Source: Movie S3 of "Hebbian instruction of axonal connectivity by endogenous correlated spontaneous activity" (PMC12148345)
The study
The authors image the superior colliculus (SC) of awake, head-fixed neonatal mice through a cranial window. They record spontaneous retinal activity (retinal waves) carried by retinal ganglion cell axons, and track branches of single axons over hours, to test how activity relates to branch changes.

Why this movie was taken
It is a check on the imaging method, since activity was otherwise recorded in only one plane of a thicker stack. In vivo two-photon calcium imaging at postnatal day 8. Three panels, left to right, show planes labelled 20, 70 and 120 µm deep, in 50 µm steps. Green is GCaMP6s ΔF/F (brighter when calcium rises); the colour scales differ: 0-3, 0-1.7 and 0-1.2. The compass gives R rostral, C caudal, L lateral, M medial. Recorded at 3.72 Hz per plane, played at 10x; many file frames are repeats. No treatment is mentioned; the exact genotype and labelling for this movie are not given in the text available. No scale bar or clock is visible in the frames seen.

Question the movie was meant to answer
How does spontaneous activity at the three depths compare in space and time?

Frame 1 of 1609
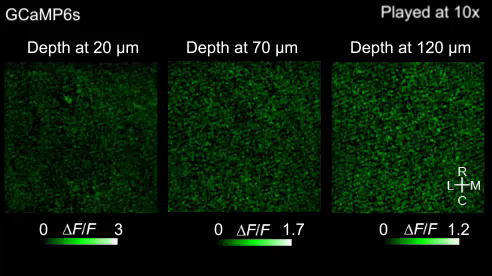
The superior colliculus is between waves here. GCaMP6s reports only low, patchy calcium at 20 µm and fine speckle at 70 and 120 µm, with no coherent active domain at any depth. One small spot in the rostro-lateral part of the shallow plane stands out, perhaps a few active axon branches or boutons, but a single frame cannot separate that from noise. The grainier deep planes need not be more active, since their narrower ΔF/F scales and weaker signal amplify noise.

Retinal ganglion cell axons run into the colliculus from its rostral side and arborize in the superficial layers, where they synapse on collicular neurons. Their order preserves the retina: temporal to nasal retina maps rostral to caudal, and ventral to dorsal maps medial to lateral. At P8 the eyelids are still closed, and in other work starburst amacrine cells drive waves at this age through acetylcholine. A wave crossing the retina fires neighbouring ganglion cells together, so calcium should sweep across the map. The labelled compartment is not specified, but is probably these axons.

The test is whether activity occupies the same map position at the same time at all three depths. If arbors from one retinal locus stack vertically, one plane can stand for the column.

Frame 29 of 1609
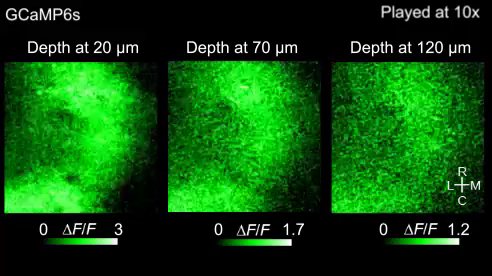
A wave has now entered the colliculus, consistent with ganglion cells firing in succession across the retina. Calcium rises first at the rostro-lateral border, then the front expands medially and caudally. Lateral territory dims behind it, leaving an active arc with a second strong domain caudo-laterally, probably another part of the same wave. By the retinotopic map, medial spread means activity moving from dorsal toward ventral retina. Trailing cells have probably stopped firing and become refractory, with GCaMP6s's slow decay broadening the active band.

The front, the dimmed zone and both domains match at all three depths, with no obvious lag, supporting vertical alignment of same-locus inputs. Deeper responses have lower ΔF/F, given the narrower scales; weaker labelling, light loss or real differences could explain this. Out-of-focus shallow fluorescence could add to the match, and lags under about 0.27 s would be missed. The early rostro-lateral spot vanished before the wave, so it was not its origin.

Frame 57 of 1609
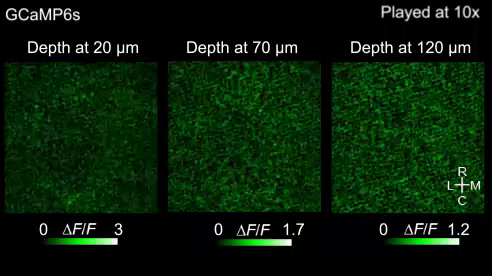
The wave finishes crossing this part of the map, and the colliculus returns to rest. The active arc moves on to the medial border while lateral territory falls quiet behind it. The caudo-lateral domain shifts medially and joins the arc, supporting the idea that both belonged to one wave. The medial band then fades largely in place, with caudo-medial calcium lasting longest. Ganglion cells serving this territory have probably stopped firing, leaving GCaMP6s to decay. The wave may have died out or continued beyond the field.

The trailing edge and final fading match across depths, extending the earlier agreement from the wave's advance to its end, with no separate late activity deeper down. Out-of-focus light remains a caveat.

No second wave follows yet. In other work, slow afterhyperpolarization in starburst cells helps space waves apart. A faint caudal cluster in the shallow plane could be a few active axons or noise.

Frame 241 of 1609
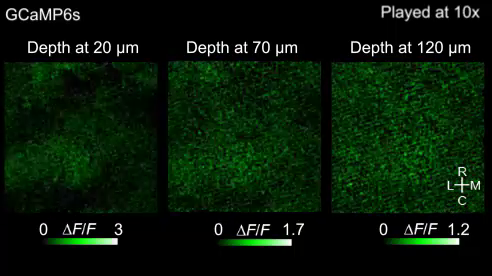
The colliculus carries no retinal wave in this interval, but small sites stay active and the pup probably moves several times. Early on, a small oblique spot in the rostral half at 20 µm brightens for a while, close to where one stood out before the first wave, with no clear match deeper. Its return makes a few active axon branches or boutons likelier than noise. The faint caudal cluster fades. Later, sparse sites flicker along the rostral border and a weak rostro-medial rise builds, clearest at 20 µm and faint at 70 and 120 µm. It does not spread, so it is probably a small group of axons serving temporal retina, or the edge of activity beyond the field.

A different pattern flashes up twice in mid-interval and again now. GCaMP6s signal rises in a broad caudo-lateral to central domain, with a rostro-lateral patch, while rostro-medial and caudal territory falls below its resting level. Both earlier flashes came and went almost at once in nearly the same shape, with no front crossing the map. Movement of the awake pup, shifting brighter and dimmer tissue into each plane, explains this better than a wave, because rising calcium alone does not explain the dimming. The pattern repeats at 70 µm and more weakly at 120 µm, so a match across depths is not by itself evidence for aligned inputs.

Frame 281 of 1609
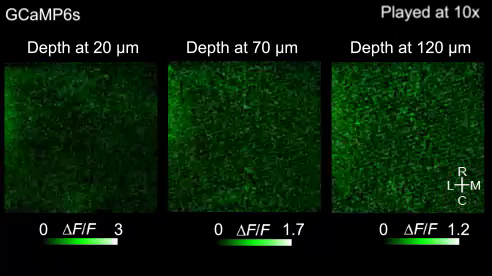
The colliculus first returns to rest, then a new wave appears to enter from its lateral side. The patchy pattern at the start of the interval disappears almost at once: raised domains fall and dimmed territory recovers, with no front travelling across the map. That again favours movement of the pup over neural activity. The same pattern flashes up once more late in the interval, just as the lateral border begins to brighten. It too vanishes at once while the lateral rise persists, so the two are probably separate events that happen to overlap.

During the lull, the small rostral to rostro-medial area stays weakly active at 20 µm, faintly matched at 70 µm and lost in noise at 120 µm. It persists without spreading, so it is probably a few axons serving temporal retina, or the edge of activity beyond the field.

Now GCaMP6s reports calcium rising in a band along the lateral border, strongest rostrally, at all three depths. Ganglion cells in dorsal retina are probably starting to fire together. The depth match again supports aligned inputs, though out-of-focus light could contribute. Medial spread would confirm a wave.

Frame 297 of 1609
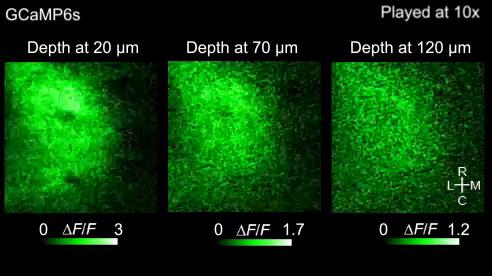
A second retinal wave is now confirmed: the lateral calcium rise spreads medially as a continuous front, unlike the near-instant pattern I attributed to movement. GCaMP6s activity builds rostro-laterally, fills the lateral half and then passes the middle of the field, with some caudal spread. The lateral border is already dimming, while medial territory has not yet been recruited. By the map, ganglion cells are probably firing in sequence from dorsal toward ventral retina. The direction resembles the first wave, but this front has no separate caudo-lateral domain, so the two waves probably recruited different sets of cells.

The front and dimming edge keep similar positions at all three depths, again fitting vertically aligned inputs, with the same out-of-focus caveat. At 20 µm, small dark gaps stay fixed as the wave passes. They are probably vessels or other structures lacking labelled axons. The rostral one is only hinted at in the 70 µm plane and lost in noise at 120 µm.

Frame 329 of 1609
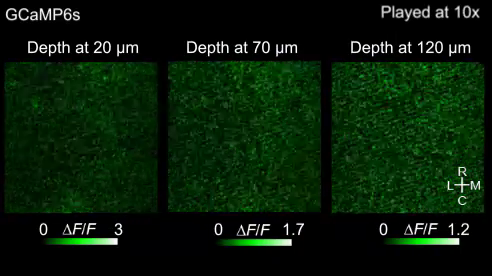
The second wave crosses into medial colliculus and ends, and the map returns to rest. GCaMP6s signal peaks in rostro-central territory, then narrows to a curved band in the medial half as lateral axons fall quiet. Ganglion cells further toward ventral retina are probably joining while those recruited earlier stop firing. The band then fades largely in place, as the first wave did, which fits the end of spiking followed by slow GCaMP6s decay. The medial corners stay weak, so the wave probably stalled near there, although it could have continued beyond the field.

The main band again advances and fades together at all three depths. The match is less complete caudally: the caudal limb is strong at 20 µm, weaker at 70 µm and faint but still detectable at 120 µm, whereas its late patch lasts longest at 20 µm and soon sinks into noise deeper down. Sparser labelling or weaker signal at depth could explain this, though a few arbors confined to the shallow layer could contribute. No new wave follows; the speckle remaining at depth is probably noise.

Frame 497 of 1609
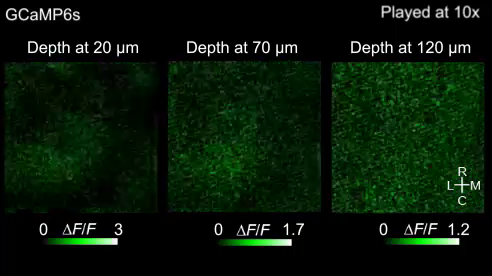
The colliculus carries no wave in this interval, and the pup probably moves at least three times. The second wave's last traces, a caudal patch and small rostral spots at 20 µm, soon fade as GCaMP6s signal decays. Soon afterwards the caudo-lateral to central brightening with rostral and caudal dimming flashes up twice, each time gone almost at once. In both flashes the lateral edge of the image also goes blank across about 4 to 7% of the field width, as expected when the tissue shifts sideways and the image is realigned. That is direct support for movement. In the long lull that follows no coherent domain forms at any depth, apart from a small rostral site at 20 µm that flickers, so ganglion cells serving this territory are probably silent between waves.

At the end the same pattern returns at 20 and 70 µm, with rostral, medial and caudal territory at 20 µm below its resting level. Its recurrence in nearly the same shape strengthens the movement reading, because the same displacement would bring the same brighter and dimmer structures into the plane. Falling calcium is a poor explanation for the dimming, since these axons were already at rest. The 120 µm plane shows almost none of it, and the match should not count as evidence for aligned inputs.

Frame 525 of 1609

++++++++++++++++++++

» **What to produce**
State how many lines of the entries contain the word "lull". Nothing besides the number belongs in the reply.

» **Solved problem**
2